Quelles règles les IFD doivent-elles suivre?

Les gouvernements et les entreprises qui obtiennent un prêt ou reçoivent des fonds d’une IFD pour un projet de développement doivent respecter les lois nationales du pays où le projet se déroule – y compris les obligations de ce pays en matière de droits humains. Plusieurs pays donateurs comptent aussi des lois concernant l’utilisation de leurs fonds de financement du développement dans d’autres pays. L’Allemagne, par exemple, dispose d’une politique nationale exigeant que les droits humains soient protégés dans le cadre de ses financements bilatéraux ou multilatéraux du développement.

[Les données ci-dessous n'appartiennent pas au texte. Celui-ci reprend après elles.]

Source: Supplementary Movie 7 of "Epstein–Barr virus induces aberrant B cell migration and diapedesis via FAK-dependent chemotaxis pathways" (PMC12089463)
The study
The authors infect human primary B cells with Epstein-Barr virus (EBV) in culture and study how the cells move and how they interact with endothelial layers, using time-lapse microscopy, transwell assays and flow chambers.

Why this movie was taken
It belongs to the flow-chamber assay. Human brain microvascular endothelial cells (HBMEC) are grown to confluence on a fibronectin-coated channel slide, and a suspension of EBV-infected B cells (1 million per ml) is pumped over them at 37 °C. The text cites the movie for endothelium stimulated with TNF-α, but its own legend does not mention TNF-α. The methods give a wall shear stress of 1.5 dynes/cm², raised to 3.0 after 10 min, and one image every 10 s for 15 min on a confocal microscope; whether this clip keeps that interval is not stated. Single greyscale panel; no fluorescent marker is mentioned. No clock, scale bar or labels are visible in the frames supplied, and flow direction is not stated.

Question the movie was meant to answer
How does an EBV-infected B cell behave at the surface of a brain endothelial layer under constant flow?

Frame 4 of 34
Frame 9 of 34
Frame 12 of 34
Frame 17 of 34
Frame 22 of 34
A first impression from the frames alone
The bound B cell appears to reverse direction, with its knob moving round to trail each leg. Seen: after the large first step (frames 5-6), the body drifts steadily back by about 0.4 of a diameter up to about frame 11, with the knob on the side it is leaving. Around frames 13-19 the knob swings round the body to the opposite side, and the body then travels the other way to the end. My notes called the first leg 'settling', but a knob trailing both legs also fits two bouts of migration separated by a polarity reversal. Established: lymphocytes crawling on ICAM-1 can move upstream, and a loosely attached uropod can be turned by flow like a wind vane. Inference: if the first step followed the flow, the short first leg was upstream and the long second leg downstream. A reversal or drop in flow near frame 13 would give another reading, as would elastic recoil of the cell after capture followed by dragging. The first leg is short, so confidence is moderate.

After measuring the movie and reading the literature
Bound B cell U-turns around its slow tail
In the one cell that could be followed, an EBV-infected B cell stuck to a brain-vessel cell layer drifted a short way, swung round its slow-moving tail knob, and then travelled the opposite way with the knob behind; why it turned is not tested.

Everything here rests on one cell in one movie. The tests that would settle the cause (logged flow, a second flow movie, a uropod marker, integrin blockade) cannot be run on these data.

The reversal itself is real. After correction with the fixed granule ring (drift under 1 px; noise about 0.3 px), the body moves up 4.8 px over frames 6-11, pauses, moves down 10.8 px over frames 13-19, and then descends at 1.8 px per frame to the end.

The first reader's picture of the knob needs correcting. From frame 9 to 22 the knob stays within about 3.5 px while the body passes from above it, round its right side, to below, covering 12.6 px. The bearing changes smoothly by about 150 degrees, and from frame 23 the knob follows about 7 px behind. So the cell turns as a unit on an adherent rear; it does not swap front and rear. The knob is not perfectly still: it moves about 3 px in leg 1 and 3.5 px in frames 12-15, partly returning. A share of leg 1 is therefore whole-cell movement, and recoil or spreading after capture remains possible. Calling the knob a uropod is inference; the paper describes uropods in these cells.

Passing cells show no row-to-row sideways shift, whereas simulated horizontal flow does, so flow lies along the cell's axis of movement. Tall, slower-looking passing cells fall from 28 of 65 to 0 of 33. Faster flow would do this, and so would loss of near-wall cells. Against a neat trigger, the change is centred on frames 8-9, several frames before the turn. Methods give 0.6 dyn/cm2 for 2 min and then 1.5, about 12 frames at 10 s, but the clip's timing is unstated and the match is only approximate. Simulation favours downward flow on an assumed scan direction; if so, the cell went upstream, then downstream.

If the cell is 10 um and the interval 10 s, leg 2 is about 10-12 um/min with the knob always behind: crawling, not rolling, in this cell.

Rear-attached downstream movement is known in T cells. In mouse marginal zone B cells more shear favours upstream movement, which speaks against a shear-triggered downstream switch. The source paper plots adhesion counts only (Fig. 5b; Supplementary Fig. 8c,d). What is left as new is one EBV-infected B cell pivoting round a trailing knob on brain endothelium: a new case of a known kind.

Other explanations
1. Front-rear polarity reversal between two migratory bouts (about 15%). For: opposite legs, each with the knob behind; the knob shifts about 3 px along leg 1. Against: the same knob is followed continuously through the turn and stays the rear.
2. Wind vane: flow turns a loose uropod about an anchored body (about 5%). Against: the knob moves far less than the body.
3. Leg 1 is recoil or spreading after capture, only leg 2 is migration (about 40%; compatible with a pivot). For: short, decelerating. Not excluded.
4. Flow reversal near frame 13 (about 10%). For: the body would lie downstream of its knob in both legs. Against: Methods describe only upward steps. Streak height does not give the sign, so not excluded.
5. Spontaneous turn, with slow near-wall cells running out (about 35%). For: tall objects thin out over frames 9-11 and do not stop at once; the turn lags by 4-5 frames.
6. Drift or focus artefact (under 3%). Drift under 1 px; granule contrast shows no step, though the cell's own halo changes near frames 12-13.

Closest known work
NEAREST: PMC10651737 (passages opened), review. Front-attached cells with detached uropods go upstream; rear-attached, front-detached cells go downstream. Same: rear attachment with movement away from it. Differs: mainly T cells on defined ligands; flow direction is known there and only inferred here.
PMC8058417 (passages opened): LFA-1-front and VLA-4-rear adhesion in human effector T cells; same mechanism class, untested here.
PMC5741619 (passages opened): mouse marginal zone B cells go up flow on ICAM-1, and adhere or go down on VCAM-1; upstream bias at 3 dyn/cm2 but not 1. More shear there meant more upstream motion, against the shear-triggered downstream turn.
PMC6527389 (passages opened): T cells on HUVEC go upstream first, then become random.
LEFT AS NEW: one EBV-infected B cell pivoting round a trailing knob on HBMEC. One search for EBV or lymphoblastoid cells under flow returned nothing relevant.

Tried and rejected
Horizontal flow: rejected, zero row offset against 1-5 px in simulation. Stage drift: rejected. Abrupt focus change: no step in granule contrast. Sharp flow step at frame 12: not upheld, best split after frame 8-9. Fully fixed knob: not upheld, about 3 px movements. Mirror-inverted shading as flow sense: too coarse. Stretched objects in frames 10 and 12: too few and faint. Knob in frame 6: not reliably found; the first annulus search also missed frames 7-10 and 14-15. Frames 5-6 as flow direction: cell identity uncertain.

De plus, plusieurs IFD ont élaboré leurs propres normes environnementales et sociales.   Ces politiques sont souvent appelées politiques de « sauvegarde » car elles visent à protéger – ou sauvegarder – les communautés touchées par le projet. Les politiques de sauvegarde des IFD varient d’une institution à l’autre, mais elles ont en commun, entre autres, des exigences relatives aux évaluations d’impact environnemental, à l’accès à l’information ou des protocoles à suivre en cas de réinstallation ou pour protéger les droits des peuples autochtones.

Si certaines IFD ont fait de grands progrès dans l’élaboration de garanties sociales et environnementales, en général, les politiques de sauvegarde des DFI ne protègent pas suffisamment les droits humains des communautés. Les sauvegardes peuvent toutefois donner aux communautés un moyen puissant d’exiger le respect de leurs droits.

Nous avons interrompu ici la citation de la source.